■ ACTIVITY ■
Match on the string "Source" in the entries below and return every matching line.

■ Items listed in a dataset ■
........
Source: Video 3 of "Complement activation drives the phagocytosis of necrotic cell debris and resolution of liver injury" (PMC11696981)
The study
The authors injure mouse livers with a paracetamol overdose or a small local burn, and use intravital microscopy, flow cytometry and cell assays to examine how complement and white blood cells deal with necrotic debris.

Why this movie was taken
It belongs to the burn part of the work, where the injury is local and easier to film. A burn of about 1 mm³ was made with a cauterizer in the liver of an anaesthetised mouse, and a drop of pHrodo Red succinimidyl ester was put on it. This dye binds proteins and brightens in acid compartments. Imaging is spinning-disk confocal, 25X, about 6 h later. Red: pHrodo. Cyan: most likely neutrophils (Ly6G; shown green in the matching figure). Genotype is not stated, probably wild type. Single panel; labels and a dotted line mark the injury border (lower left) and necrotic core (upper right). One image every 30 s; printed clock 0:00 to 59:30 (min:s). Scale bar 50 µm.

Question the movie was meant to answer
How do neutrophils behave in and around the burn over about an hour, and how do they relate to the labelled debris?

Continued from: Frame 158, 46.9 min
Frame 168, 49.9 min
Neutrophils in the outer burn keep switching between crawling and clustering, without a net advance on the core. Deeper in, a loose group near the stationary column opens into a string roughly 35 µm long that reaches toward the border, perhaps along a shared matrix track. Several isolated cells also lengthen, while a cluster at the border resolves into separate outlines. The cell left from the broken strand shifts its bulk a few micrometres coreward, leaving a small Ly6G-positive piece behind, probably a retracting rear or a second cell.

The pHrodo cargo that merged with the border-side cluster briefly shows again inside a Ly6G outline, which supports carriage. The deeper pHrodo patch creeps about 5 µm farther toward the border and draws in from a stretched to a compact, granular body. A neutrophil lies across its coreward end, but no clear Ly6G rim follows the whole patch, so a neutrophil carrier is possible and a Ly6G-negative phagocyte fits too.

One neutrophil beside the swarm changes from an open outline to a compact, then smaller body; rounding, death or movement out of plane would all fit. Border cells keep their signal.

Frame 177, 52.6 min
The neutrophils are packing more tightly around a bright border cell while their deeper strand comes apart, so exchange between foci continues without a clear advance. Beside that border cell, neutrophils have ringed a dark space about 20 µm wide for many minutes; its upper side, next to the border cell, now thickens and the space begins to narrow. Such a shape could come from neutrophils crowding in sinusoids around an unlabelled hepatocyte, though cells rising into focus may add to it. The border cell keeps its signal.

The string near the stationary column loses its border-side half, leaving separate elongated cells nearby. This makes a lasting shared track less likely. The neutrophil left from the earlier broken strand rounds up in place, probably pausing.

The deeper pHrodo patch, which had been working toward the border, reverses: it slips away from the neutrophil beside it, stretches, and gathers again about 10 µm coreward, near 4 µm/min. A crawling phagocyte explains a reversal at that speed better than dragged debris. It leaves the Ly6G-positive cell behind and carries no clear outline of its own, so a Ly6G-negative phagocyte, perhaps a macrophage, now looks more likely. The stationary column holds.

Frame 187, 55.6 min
........
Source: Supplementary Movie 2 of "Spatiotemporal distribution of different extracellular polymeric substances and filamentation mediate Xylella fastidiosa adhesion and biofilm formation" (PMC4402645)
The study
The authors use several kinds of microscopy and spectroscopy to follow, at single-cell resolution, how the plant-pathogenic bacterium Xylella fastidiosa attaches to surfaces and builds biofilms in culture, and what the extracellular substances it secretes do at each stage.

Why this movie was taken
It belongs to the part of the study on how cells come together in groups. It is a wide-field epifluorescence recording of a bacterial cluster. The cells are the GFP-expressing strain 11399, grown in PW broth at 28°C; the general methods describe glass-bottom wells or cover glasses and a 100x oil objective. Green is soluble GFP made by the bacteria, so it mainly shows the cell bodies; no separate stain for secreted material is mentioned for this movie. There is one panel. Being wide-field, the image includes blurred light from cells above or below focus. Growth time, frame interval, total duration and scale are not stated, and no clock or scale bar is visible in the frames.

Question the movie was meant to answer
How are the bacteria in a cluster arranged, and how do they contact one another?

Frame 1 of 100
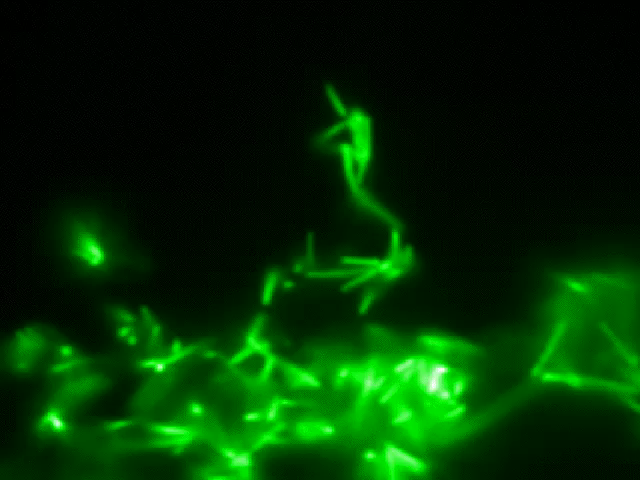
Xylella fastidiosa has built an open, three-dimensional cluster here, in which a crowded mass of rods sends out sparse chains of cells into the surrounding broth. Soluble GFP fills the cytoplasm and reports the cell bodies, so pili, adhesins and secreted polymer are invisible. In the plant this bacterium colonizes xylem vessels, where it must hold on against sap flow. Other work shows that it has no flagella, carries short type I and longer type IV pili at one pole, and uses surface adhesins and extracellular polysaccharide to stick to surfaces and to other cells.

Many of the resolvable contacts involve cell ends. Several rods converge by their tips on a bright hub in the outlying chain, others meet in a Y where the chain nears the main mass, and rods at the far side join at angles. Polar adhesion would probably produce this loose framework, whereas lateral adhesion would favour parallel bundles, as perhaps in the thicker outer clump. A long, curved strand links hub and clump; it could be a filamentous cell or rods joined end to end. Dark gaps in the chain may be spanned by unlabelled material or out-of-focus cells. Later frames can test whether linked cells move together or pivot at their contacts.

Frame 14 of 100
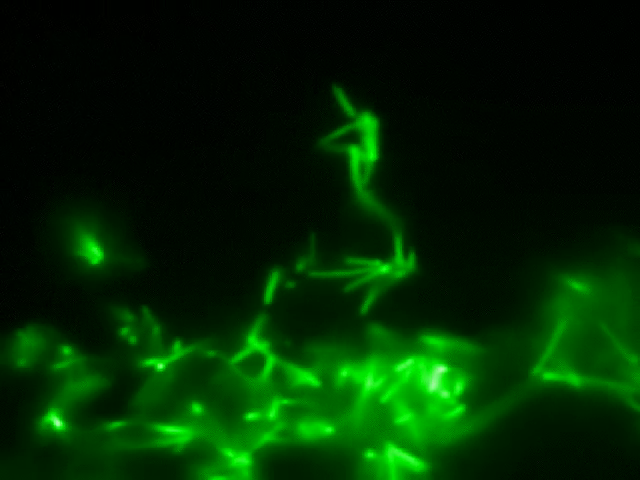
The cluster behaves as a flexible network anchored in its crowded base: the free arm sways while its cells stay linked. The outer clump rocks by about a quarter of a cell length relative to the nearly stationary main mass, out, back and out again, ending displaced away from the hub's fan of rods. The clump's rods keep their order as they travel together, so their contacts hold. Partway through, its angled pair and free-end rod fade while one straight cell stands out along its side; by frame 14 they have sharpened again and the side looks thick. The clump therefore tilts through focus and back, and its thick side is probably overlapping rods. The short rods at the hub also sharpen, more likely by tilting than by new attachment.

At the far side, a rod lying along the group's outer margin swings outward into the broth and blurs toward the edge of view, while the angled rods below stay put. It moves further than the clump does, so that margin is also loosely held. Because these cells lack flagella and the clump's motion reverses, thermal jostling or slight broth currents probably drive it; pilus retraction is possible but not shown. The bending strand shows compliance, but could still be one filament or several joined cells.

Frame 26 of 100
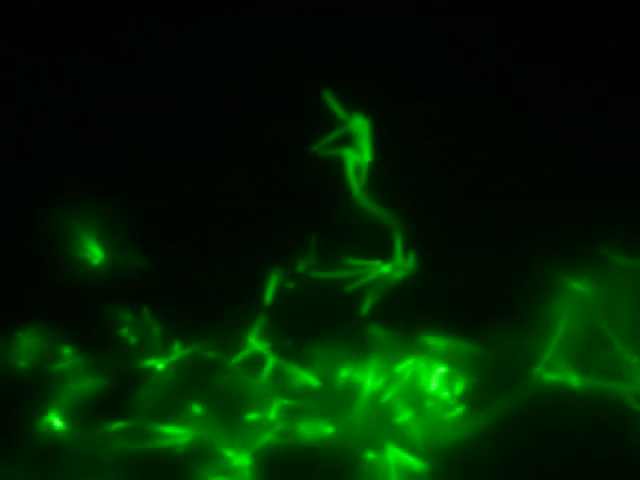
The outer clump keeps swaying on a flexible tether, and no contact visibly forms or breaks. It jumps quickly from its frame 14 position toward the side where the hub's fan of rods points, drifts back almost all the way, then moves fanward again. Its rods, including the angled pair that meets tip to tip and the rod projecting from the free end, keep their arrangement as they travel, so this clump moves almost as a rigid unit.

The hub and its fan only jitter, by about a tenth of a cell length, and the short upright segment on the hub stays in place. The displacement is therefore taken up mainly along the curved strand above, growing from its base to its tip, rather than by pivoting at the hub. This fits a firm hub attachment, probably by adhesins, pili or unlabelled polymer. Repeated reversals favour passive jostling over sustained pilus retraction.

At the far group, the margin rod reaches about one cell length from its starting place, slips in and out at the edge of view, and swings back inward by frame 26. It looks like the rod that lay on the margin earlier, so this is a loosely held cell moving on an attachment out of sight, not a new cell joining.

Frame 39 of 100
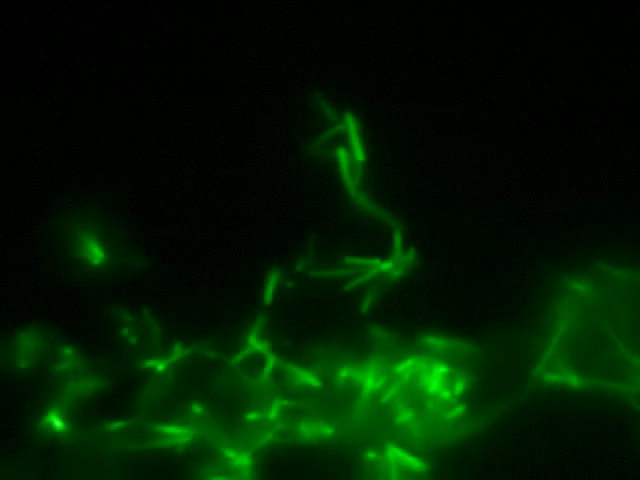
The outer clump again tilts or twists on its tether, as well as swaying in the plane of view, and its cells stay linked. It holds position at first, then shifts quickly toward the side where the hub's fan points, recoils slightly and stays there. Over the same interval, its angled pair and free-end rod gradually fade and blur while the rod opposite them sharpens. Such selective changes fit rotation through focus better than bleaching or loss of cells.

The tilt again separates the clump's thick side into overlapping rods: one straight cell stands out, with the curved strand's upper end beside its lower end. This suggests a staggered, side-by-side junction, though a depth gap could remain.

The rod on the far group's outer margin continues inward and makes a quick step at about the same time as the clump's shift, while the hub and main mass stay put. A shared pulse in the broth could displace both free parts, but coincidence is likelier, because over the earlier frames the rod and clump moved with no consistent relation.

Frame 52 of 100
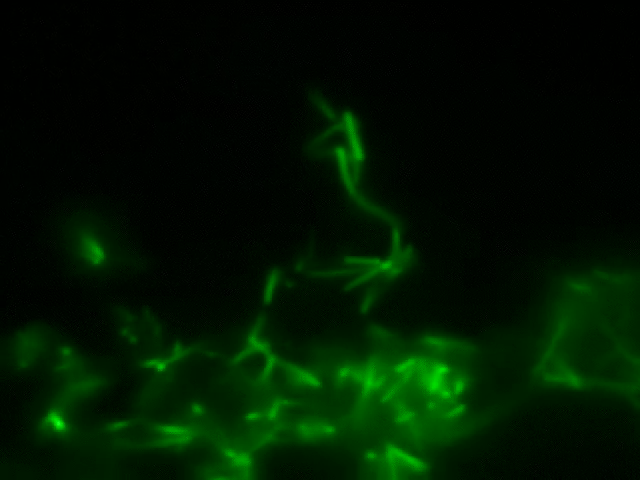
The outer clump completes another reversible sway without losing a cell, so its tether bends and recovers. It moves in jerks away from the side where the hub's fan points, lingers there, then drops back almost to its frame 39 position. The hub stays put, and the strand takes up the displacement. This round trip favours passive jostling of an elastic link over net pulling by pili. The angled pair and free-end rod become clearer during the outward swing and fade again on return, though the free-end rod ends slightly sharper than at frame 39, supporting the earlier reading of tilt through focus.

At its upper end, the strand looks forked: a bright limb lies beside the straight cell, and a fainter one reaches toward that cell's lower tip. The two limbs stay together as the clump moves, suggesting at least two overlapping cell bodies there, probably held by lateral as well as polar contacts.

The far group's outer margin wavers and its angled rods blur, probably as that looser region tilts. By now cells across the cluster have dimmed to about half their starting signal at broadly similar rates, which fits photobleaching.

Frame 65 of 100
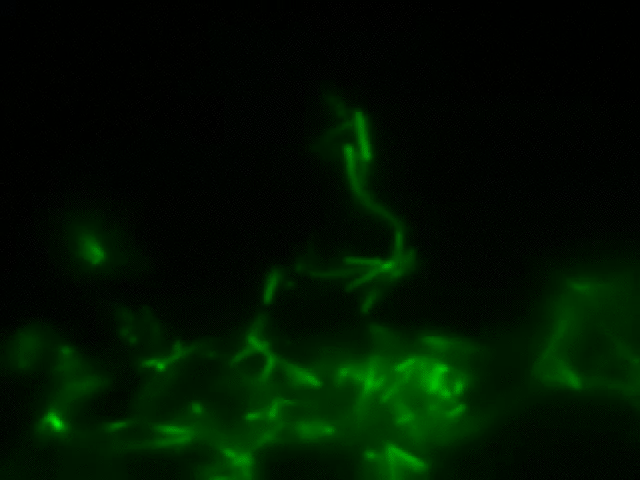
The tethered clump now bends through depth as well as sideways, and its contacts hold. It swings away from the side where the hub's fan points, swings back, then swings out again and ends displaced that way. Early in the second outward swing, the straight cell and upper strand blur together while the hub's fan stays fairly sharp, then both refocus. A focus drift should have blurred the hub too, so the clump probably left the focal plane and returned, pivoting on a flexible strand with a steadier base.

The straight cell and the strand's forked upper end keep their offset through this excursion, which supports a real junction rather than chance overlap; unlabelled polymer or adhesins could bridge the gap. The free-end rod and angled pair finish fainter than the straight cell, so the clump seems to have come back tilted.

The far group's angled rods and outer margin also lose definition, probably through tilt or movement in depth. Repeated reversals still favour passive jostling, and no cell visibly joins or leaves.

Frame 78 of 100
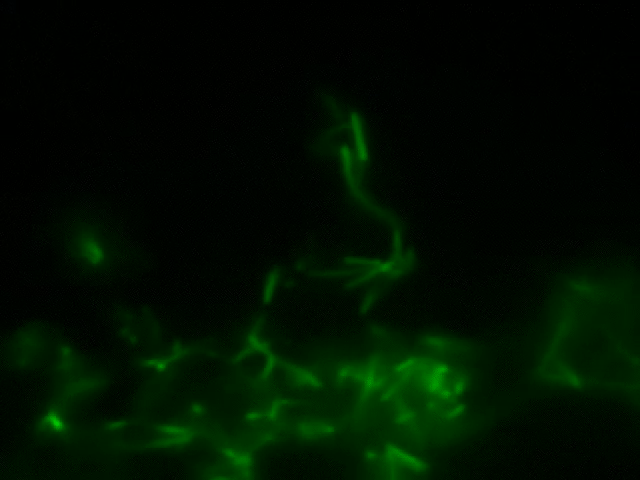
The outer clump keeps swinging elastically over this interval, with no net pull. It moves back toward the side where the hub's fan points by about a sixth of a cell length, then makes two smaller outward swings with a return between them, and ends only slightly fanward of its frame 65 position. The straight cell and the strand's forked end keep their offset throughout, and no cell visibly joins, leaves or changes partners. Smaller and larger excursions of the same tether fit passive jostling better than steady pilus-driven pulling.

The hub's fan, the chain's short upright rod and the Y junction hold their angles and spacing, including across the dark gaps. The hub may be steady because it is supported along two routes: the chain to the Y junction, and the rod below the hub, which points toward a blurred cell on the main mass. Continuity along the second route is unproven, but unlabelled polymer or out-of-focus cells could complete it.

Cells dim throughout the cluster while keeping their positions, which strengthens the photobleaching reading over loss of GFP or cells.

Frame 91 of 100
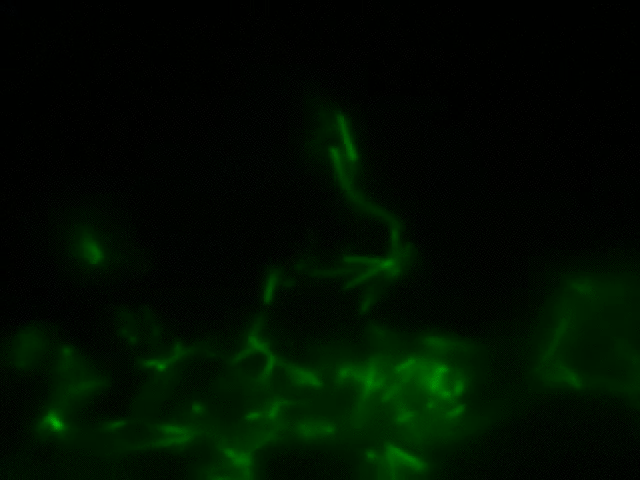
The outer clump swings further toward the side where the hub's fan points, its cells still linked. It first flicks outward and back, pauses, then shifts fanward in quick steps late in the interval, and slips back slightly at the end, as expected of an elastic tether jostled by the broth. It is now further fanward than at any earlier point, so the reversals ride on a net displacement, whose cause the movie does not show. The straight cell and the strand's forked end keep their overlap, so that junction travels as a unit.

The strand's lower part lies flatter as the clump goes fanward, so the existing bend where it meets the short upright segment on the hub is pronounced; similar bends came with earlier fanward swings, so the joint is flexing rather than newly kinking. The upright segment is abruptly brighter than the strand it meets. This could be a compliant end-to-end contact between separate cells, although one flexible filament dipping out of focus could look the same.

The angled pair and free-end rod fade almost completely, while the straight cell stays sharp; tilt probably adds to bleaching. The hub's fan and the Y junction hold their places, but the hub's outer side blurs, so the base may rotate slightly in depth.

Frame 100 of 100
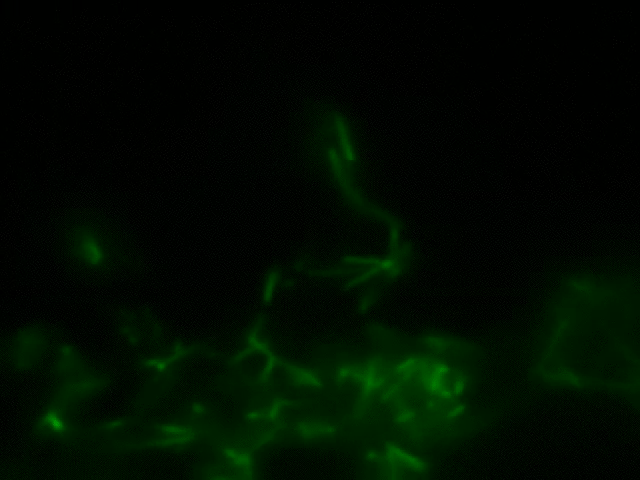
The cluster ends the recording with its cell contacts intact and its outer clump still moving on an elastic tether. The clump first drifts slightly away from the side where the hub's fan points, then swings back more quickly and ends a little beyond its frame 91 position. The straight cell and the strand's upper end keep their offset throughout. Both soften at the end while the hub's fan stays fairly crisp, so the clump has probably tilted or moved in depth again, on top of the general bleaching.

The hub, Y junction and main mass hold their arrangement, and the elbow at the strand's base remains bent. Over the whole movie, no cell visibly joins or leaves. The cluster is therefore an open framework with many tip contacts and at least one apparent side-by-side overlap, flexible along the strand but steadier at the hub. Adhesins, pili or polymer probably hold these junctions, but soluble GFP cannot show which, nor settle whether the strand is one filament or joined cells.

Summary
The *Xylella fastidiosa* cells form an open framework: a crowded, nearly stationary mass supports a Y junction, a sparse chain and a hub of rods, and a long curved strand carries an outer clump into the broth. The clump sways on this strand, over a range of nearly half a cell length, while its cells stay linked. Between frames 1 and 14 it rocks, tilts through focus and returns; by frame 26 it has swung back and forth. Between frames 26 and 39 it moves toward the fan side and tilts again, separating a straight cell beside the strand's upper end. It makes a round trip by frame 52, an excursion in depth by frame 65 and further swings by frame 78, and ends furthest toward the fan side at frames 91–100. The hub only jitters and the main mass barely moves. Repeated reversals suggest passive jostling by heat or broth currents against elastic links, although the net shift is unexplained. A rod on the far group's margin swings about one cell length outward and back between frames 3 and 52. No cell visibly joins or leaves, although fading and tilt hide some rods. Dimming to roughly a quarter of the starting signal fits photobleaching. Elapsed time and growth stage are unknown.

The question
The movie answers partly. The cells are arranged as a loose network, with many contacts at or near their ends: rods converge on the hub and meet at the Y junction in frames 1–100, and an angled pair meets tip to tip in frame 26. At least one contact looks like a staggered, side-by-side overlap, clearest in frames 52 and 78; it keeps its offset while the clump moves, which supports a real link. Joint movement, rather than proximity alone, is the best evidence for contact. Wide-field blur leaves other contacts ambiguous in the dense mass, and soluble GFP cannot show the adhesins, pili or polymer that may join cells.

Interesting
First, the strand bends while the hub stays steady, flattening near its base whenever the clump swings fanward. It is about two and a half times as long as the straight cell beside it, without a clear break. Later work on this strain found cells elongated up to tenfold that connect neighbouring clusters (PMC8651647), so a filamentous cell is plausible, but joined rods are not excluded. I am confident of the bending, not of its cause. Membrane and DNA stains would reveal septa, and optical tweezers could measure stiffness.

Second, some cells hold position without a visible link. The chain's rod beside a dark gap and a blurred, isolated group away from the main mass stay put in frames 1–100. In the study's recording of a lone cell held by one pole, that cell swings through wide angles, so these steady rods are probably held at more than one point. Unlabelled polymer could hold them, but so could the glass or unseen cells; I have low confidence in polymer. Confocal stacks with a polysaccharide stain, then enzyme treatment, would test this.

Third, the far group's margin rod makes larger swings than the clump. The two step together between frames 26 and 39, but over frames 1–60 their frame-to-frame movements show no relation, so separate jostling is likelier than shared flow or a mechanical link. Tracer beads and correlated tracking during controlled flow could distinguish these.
........
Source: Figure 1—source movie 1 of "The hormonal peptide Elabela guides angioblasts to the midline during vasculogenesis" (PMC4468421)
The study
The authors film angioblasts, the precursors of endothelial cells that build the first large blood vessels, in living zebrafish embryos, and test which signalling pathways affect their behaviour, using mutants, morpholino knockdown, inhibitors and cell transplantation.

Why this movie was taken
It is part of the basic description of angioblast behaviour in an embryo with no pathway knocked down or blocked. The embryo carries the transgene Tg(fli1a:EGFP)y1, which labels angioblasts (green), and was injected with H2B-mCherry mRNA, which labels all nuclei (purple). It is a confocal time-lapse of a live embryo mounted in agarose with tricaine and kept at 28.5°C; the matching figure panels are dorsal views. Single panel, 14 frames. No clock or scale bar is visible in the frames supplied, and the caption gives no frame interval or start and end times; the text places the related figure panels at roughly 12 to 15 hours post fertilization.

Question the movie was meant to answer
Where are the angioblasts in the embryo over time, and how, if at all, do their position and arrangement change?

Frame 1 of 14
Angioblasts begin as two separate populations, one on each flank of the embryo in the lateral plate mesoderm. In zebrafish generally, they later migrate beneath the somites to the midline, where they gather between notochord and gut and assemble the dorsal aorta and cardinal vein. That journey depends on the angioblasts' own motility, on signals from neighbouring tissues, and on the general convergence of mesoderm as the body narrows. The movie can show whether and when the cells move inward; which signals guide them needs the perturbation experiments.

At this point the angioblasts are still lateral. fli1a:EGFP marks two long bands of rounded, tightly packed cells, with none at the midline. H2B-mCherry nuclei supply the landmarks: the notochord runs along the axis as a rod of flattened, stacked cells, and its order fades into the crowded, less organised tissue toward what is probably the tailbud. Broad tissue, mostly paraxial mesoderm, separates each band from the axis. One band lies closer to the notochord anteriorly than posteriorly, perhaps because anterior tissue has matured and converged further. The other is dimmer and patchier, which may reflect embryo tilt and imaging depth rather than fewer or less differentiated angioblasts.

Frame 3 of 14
........
■ ANSWER TO THIS PROBLEM ■
Source: Video 3 of "Complement activation drives the phagocytosis of necrotic cell debris and resolution of liver injury" (PMC11696981)
Source: Supplementary Movie 2 of "Spatiotemporal distribution of different extracellular polymeric substances and filamentation mediate Xylella fastidiosa adhesion and biofilm formation" (PMC4402645)
Source: Figure 1—source movie 1 of "The hormonal peptide Elabela guides angioblasts to the midline during vasculogenesis" (PMC4468421)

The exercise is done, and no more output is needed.